Bagus menuturkan, PTMB sebagai perusahaan milik Pemerintah Kota Balikpapan membutuhkan fungsi pengawasan yang kuat agar tata kelola perusahaan tetap berjalan baik dan pelayanan kepada masyarakat terus terjaga.
Menurut dia, kehadiran unsur pemerintah daerah di jajaran pengawas justru diperlukan untuk memastikan perusahaan daerah menjalankan tugas sesuai regulasi dan target pelayanan publik.
“Perusda ini perusahaan daerah milik pemerintah kota. Kalau tidak diawasi, tentu tidak bisa bekerja sendiri,” ucapnya.
Tidak Melanggar Aturan
Ia kembali menegaskan bahwa penempatan kepala organisasi perangkat daerah (OPD) maupun pejabat sekda dalam Dewan Pengawas. Tidak melanggar aturan selama tidak masuk ke dalam struktur direksi perusahaan.
“Yang tidak boleh itu kalau salah satu OPD masuk di dalam jajaran direksi. Karena akan ada konflik kepentingan,” tegasnya.

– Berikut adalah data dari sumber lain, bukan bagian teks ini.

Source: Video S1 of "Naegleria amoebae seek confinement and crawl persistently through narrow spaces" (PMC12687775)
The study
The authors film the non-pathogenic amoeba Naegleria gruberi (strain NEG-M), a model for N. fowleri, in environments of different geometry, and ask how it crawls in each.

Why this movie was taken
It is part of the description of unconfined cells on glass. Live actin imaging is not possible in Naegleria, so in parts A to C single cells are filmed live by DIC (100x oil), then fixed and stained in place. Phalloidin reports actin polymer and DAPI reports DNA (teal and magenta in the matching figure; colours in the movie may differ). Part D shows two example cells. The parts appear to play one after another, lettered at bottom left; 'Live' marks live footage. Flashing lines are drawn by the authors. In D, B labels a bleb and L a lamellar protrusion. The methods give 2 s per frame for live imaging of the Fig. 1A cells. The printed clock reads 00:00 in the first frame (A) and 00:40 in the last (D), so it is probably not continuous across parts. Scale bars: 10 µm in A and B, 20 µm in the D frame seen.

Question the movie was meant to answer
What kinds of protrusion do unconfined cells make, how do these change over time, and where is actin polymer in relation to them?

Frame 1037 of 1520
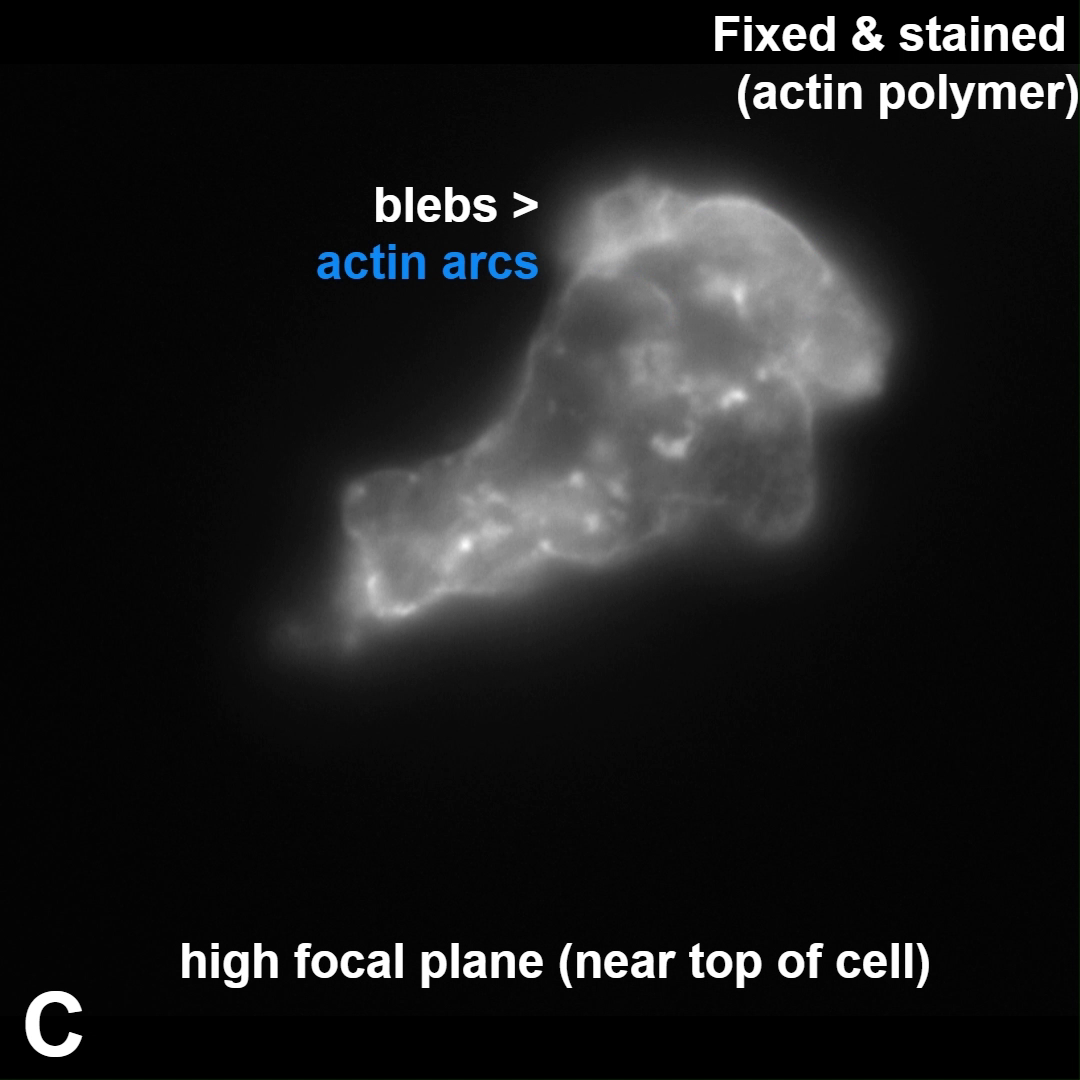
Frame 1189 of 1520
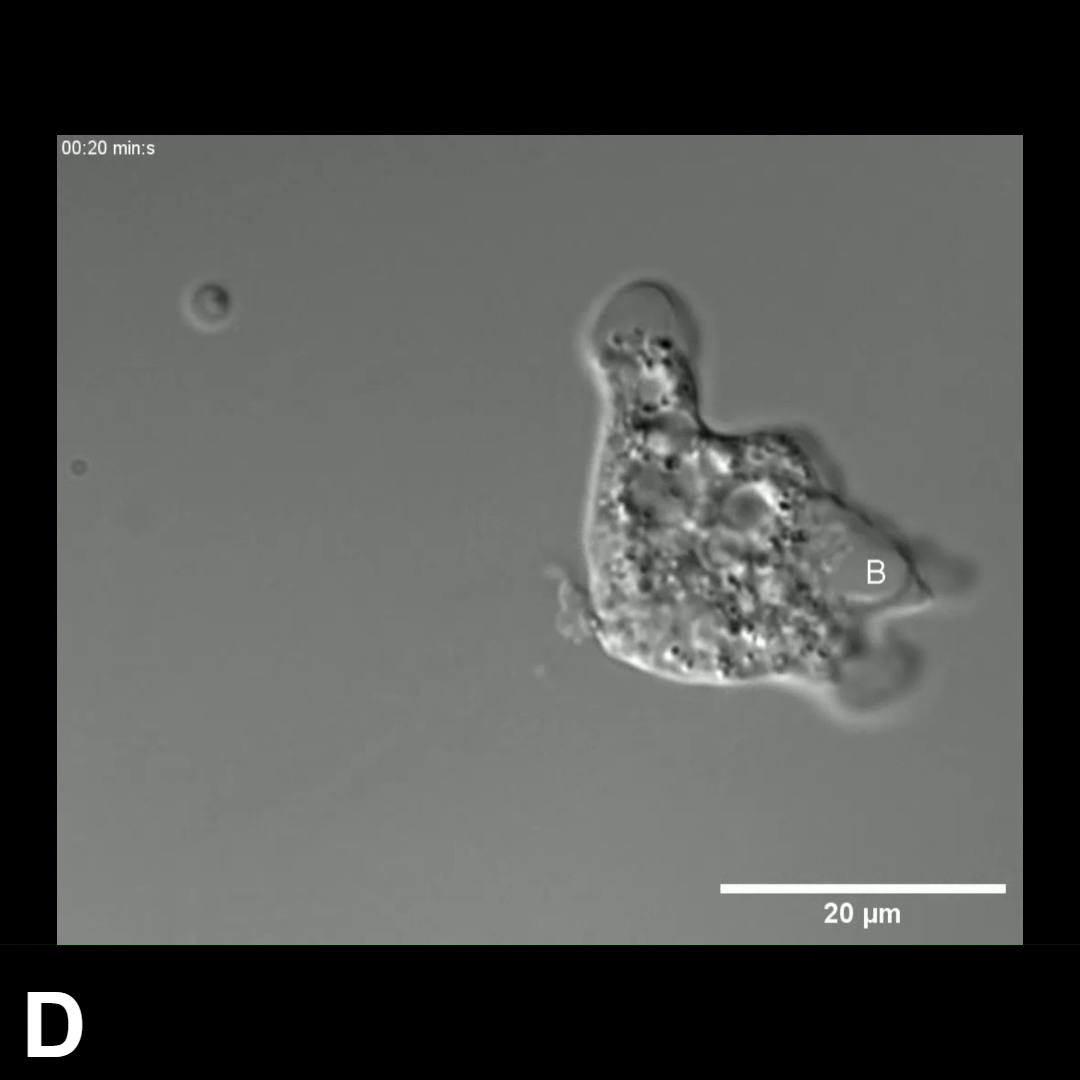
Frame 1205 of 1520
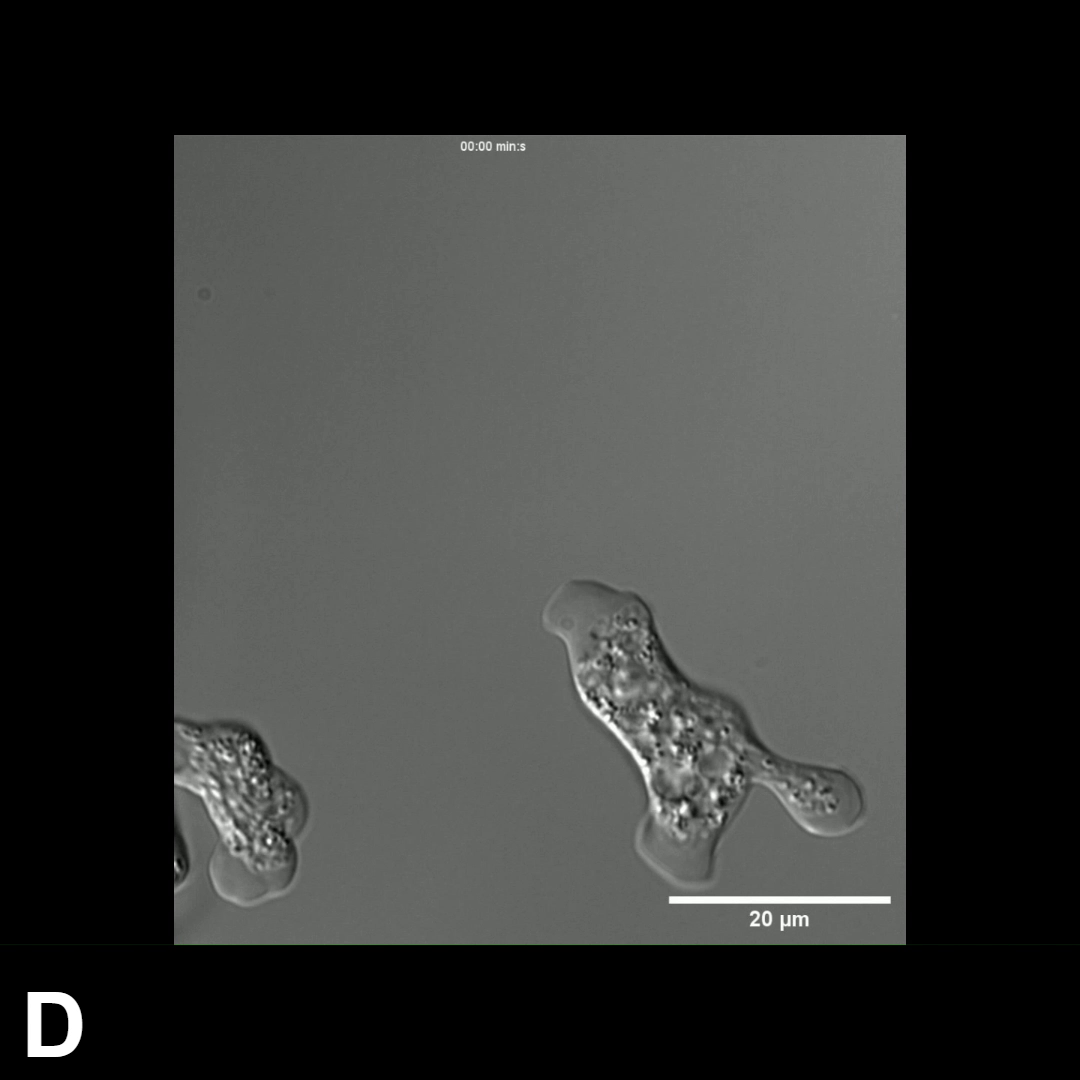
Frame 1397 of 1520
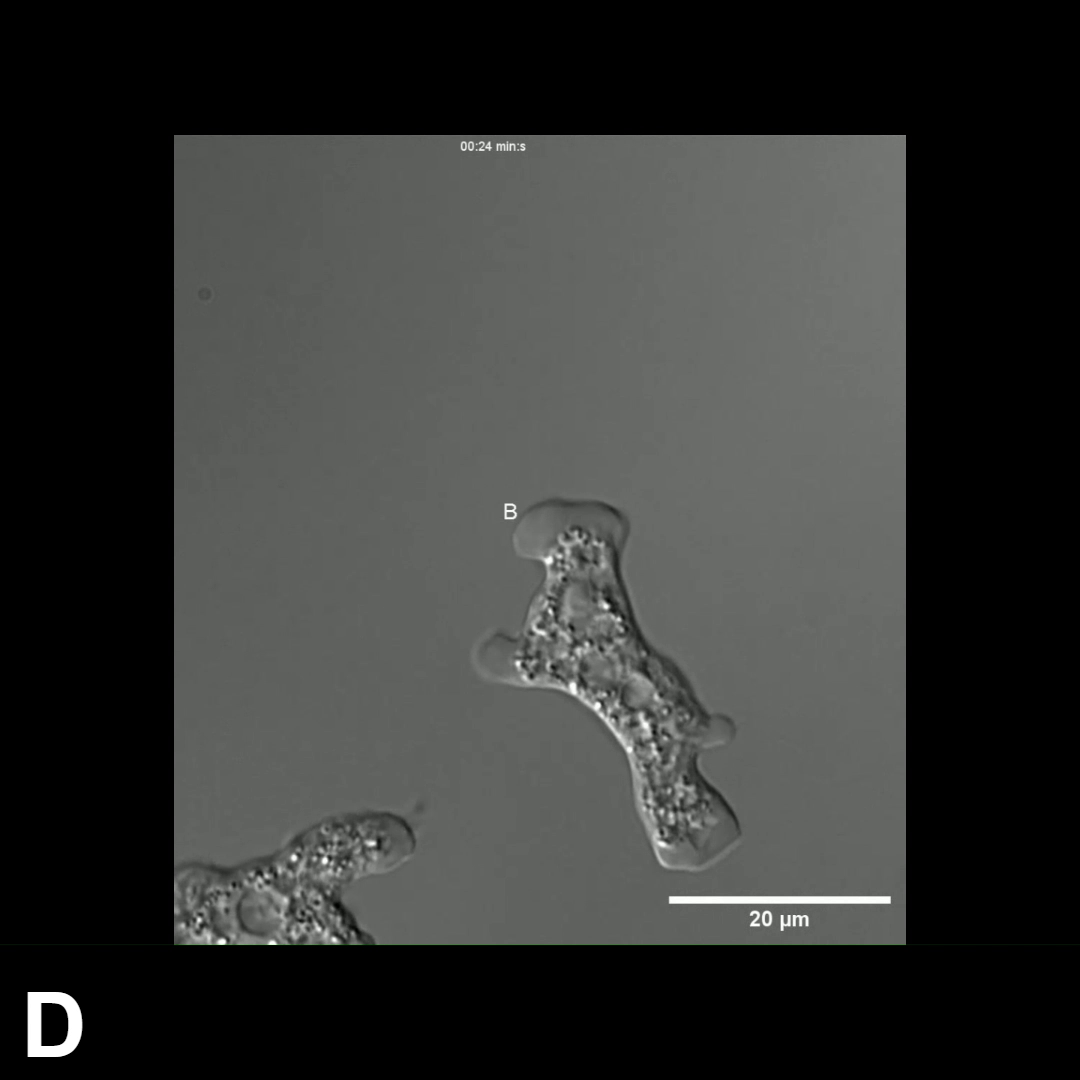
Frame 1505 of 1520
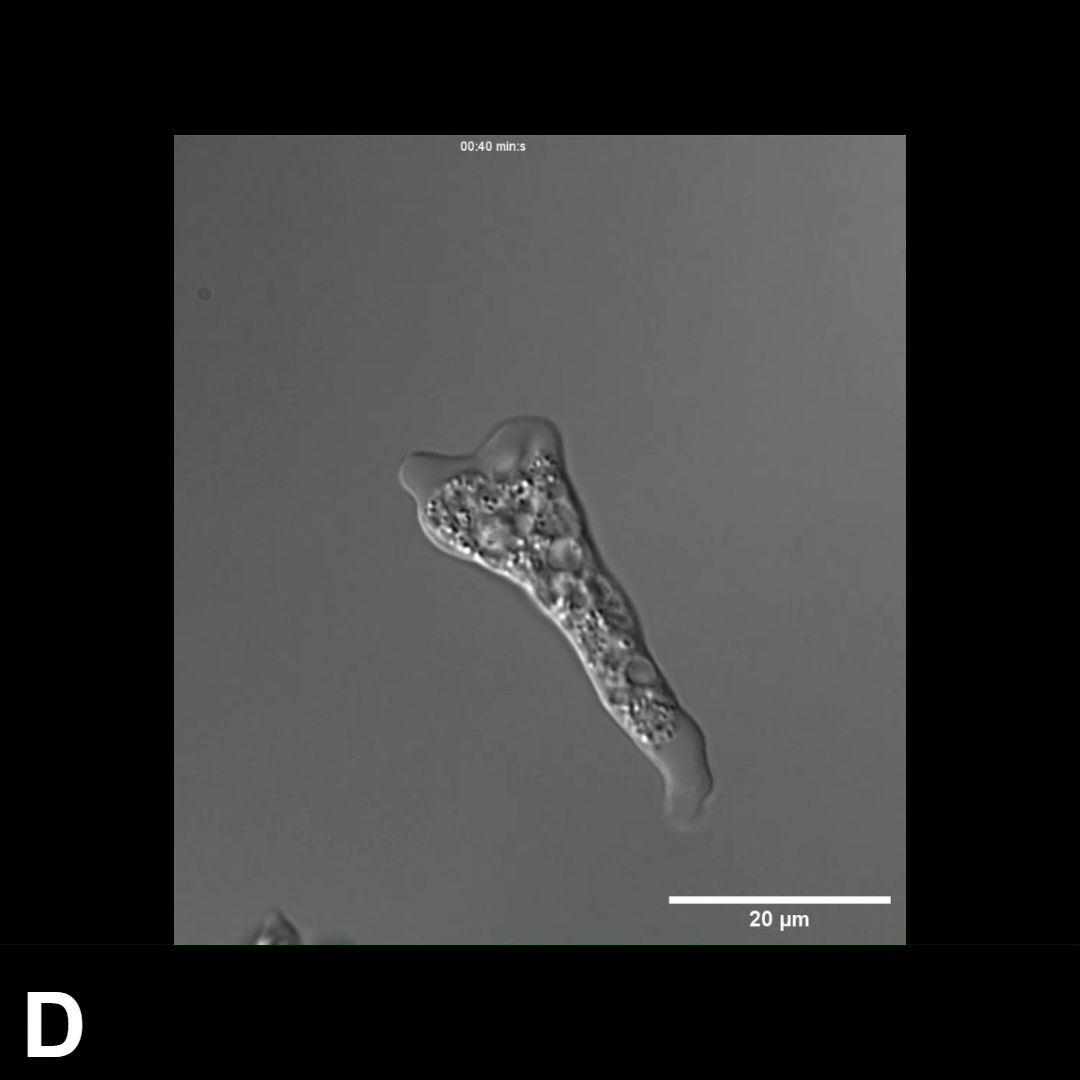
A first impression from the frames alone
Blebs become lamellae at the same site within seconds, twice in one cell. Two rounded lobes, one labelled a bleb (frame 1290, 10 s), are replaced by one angular, pointed sheet (frame 1333, 16 s). Later a labelled bleb swells sideways (frames 1397 to 1419) and the same clear zone is relabelled a lamella (frame 1462). By frame 1505 the sheet has broken into a knob and a dome. The two types therefore look like interconvertible states of one protrusion and not separate programmes. My inference is that membrane detaches first, and actin assembly then fills the clear space and flattens it against the glass. In other cells a bleb usually rebuilds a thin cortex and retracts or fills, so turning into a sheet would be a distinct fate. The authors' labels support the type calls, but part D has no actin stain.

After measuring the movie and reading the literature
Amoeba's rounded front bulges give way to sheets
At the front of one crawling Naegleria cell, rounded bulges gave way twice to what the authors label a sheet, and once a sheet rounded up again; the authors already report such switching, and what drives it was not tested because this cell was never stained for actin.

What was not tested comes first. Part D was never stained, and neither glass contact nor height was recorded, at 2 s per image. The idea that actin fills a detached bleb and flattens it therefore cannot be tested here, and one shape measurement went against a bleb-to-sheet change in the second event.

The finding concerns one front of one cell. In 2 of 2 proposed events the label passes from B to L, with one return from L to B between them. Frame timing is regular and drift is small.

Penjelasan Wakil Wali Kota Balikpapan tersebut sekaligus menjawab berbagai pertanyaan publik terkait keterlibatan pejabat pemerintah daerah dalam struktur PTMB.
Pemerintah Kota Balikpapan memastikan seluruh proses pengangkatan dilakukan dengan mengacu pada regulasi yang berlaku. Serta mempertimbangkan kebutuhan pengawasan perusahaan daerah secara profesional dan akuntabel.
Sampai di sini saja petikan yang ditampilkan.